Activity. Leave out the pictures and output exactly the lines below from the one with "Frame 30, 11.6 s" down to the one with "The first step", both of them included.

(Collected data entries)
_ _ _
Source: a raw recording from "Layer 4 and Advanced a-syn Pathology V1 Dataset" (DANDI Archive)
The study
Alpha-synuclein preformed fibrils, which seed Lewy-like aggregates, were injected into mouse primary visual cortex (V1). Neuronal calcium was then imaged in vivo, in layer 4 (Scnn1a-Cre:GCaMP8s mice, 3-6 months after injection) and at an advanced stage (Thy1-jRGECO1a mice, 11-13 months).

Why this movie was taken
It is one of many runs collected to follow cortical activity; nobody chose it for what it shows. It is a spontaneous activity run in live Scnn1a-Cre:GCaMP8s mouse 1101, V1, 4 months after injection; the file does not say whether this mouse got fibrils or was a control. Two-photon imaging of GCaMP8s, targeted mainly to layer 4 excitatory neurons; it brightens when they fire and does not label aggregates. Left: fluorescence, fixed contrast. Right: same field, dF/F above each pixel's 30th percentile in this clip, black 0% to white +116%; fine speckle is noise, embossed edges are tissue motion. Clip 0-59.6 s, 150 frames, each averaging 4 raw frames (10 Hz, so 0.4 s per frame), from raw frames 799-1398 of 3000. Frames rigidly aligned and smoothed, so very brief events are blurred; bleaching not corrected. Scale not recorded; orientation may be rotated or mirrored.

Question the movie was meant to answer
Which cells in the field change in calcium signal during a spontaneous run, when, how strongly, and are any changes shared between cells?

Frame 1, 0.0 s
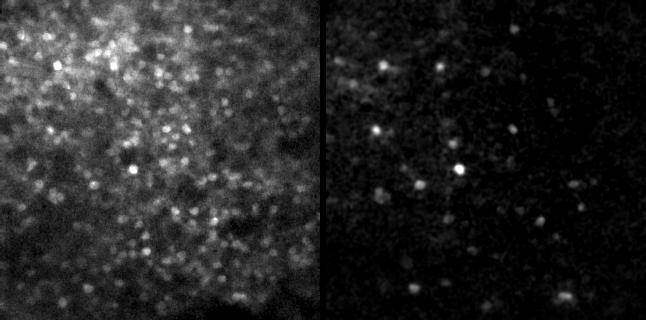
Layer 4 excitatory neurons of the visual cortex are packed here as small, round cell bodies within a haze of their own dendrites and axons; the dark gaps are probably blood vessels or unlabelled tissue. These cells normally receive thalamic input and pass it on, largely to layer 2/3, while exciting one another and being held in check by local inhibitory neurons, which this Cre line should leave mostly unlabelled. When a cell fires, calcium enters through voltage-gated channels and binds GCaMP8s, which brightens within tens of milliseconds and dims over a few hundred milliseconds or more, so a glow lasting seconds would imply repeated firing. With no stimulus imposed, the run asks which cells become active and whether they do so together; whether this mouse carries α-synuclein pathology is not stated.

At the start, the network is sparsely active. Many cell bodies show resting fluorescence, but only about a dozen stand clearly above their own baseline. One cell near the centre of the field reaches the top of the dF/F scale, at least about 116%, and a few others are strongly raised. They lie scattered among quiet neighbours, with little rise in the surrounding neuropil, which argues against a population-wide burst at this instant. One frame cannot show whether these cells began firing together.

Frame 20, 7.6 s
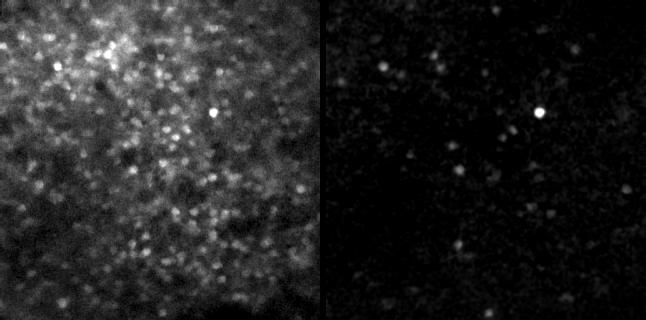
Layer 4 activity passes from one set of cells to another rather than rising as a single population burst. The central neuron stays at or near the top of the scale until about 6.4 s, with shallow dips, then halves to a modest glow by 7.6 s. Because more than 6 s far outlasts the decay of a single GCaMP8s transient, it was probably firing repeatedly and then slowed. A neuron to its left is already fading by 2.4 s and is low by 5.2 s. A cell right of centre shows no clear rise at 6.4 s but is near the top of the scale by 7.2 s, probably from a burst of spikes, while its neighbours stay quiet.

Not every course is separate. Between 4.8 and 6.0 s the central neuron and two upper-left cells brighten again, one from about 33% to 103%, and all three decline after 6.4-6.8 s. A shared drive is plausible, since these rises mostly exceed the weak neuropil lift of about 10%. However, the tissue moves at 5.2-6.4 s, so some of this re-brightening, and the lift itself, may be motion.

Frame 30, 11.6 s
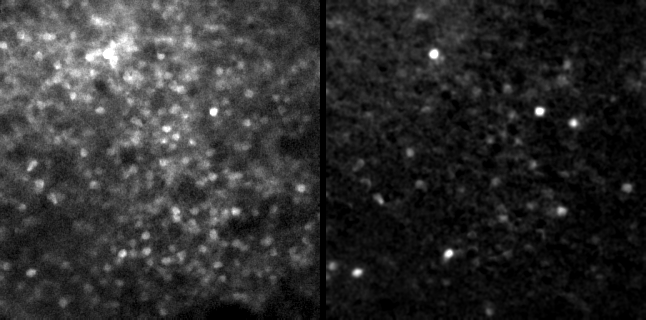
Layer 4 goes through a brief lull and then recruits a new, scattered set of neurons in two steps. By 8.4 s the original central neuron and the others active earlier are fading, while the cell right of centre stays near the top of the scale through 11.6 s. Holding that level for about 4 s probably takes continued spiking, since a single burst should have decayed.

The first step comes at 8.8-9.2 s. A cell in the densely labelled upper region, one low in the field, one at the right edge and fainter cells elsewhere brighten together, by about 35-80% against a neuropil lift of about 10% and with hardly any image shift. Near-coincident onsets so far apart suggest a brief common input, thalamic or recurrent, although chance is possible. The upper cell then dips and saturates only by 11.6 s, whereas the low one is strong by 10.4 s and holds.

The second step comes at 11.2-11.6 s, when a cell at lower left and a neighbour of the sustained cell rise sharply, the neighbour having been quiet at 10.8 s. Sharing at onset is therefore partial, and each cell then keeps its own course.

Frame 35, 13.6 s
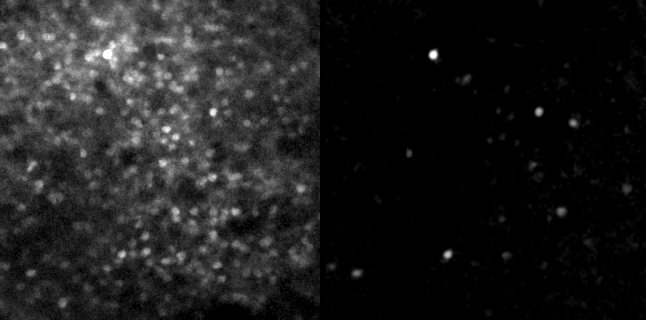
The layer 4 cells recruited by 11.6 s are now mostly quietening, with little new recruitment. The long-active cell right of centre and its late-bursting neighbour dim mainly by 12.4 s and then hold a moderate glow. Calcium is probably being cleared as their firing slows, with some spikes continuing. The two strong cells low in the field also weaken, the left one more. The neuron in the densely labelled upper region stays saturated throughout, so it is probably still firing, although clipping hides any change above the limit.

A fainter cell left of centre peaks around 12.4-12.8 s while others fade, then declines, again suggesting partly separate drive. A small patch beside the upper neuron, perhaps one or two cells, brightens weakly at 13.2 s and persists.

Neuropil signal flickers up at 12.8 s and drops across most of the field by 13.6 s. Reduced shared input could do this, but so could a slight focus shift, which would also exaggerate the last dimming of weak cells.

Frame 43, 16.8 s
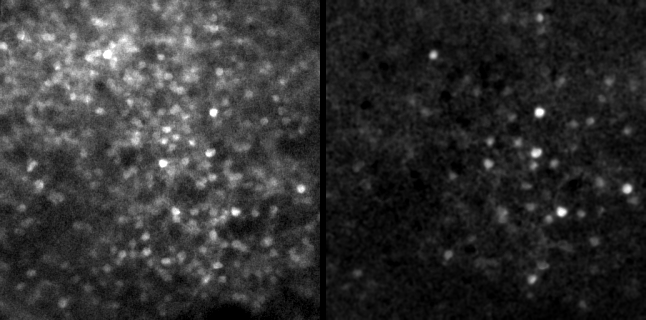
Layer 4 now shows its clearest shared recruitment so far. Between 14.4 and 15.2 s, a cell near the centre and one below the long-active neuron brighten from near zero to about 90%, the long-active neuron itself doubles back to the top of the scale, and fainter neighbours rise with them. The near-coincident onsets suggest a common input, thalamic or local recurrent excitation, although 0.4 s frames cannot show synchronous spiking. Most of these cells stay raised at 15.6-16.4 s, so a brief movement cannot explain them.

Recruitment is still partial and staggered. The central cell fades from its 15.2 s peak, while the cell below the long-active neuron holds its signal, probably through continued firing. Near the right edge, one cell climbs gradually to 16.8 s as its neighbour peaks early and weakens. A lower-right cell already moderately active since about 11 s jumps only at 16.4 s. The densely labelled region's saturated neuron finally dims after 15.2 s, arguing against uniform drive.

The neuropil brightens by about 10% at 16.8 s with no measurable sideways image shift. Real shared input is therefore possible, but a focus change is not excluded.

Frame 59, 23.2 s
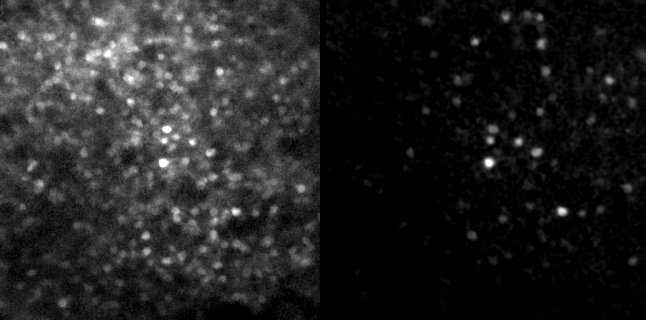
Layer 4 becomes busier and its activity moves to a different set of neurons, as the group recruited at 14.8-15.2 s breaks up. From 16.8 to 21.6 s about 30 cells stand more than 20% above their surroundings, roughly twice as many as at 13-15 s. Two neighbours near the centre overlap in sequence: the upper one surges between 18.0 and 18.4 s, stays near the top until about 21 s and then fades, while the one below it is strong by 20.0 s and still bright at 23.2 s. A lag of over a second is far too long for a single synaptic relay, so each probably has its own firing burst, perhaps within a shared excitable state. A distant upper neuron rises with the upper central cell at 18.4-18.8 s, but only briefly.

The bright neuron above right of centre dims after 20.4 s, and the right-edge cell fades from 18.0 s. The strong lower-right neuron persists, probably through continued spiking. Between 20.4 and 21.6 s scattered upper and upper-right cells switch on in quick succession, some fading soon after.

Neuropil brightens broadly at 21.2 s, with an image shift, and has dropped by 22.0 s, so shared input is possible but unproven.

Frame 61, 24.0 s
_ _ _
Answer to this task.
Frame 30, 11.6 s
Layer 4 goes through a brief lull and then recruits a new, scattered set of neurons in two steps. By 8.4 s the original central neuron and the others active earlier are fading, while the cell right of centre stays near the top of the scale through 11.6 s. Holding that level for about 4 s probably takes continued spiking, since a single burst should have decayed.

The first step comes at 8.8-9.2 s. A cell in the densely labelled upper region, one low in the field, one at the right edge and fainter cells elsewhere brighten together, by about 35-80% against a neuropil lift of about 10% and with hardly any image shift. Near-coincident onsets so far apart suggest a brief common input, thalamic or recurrent, although chance is possible. The upper cell then dips and saturates only by 11.6 s, whereas the low one is strong by 10.4 s and holds.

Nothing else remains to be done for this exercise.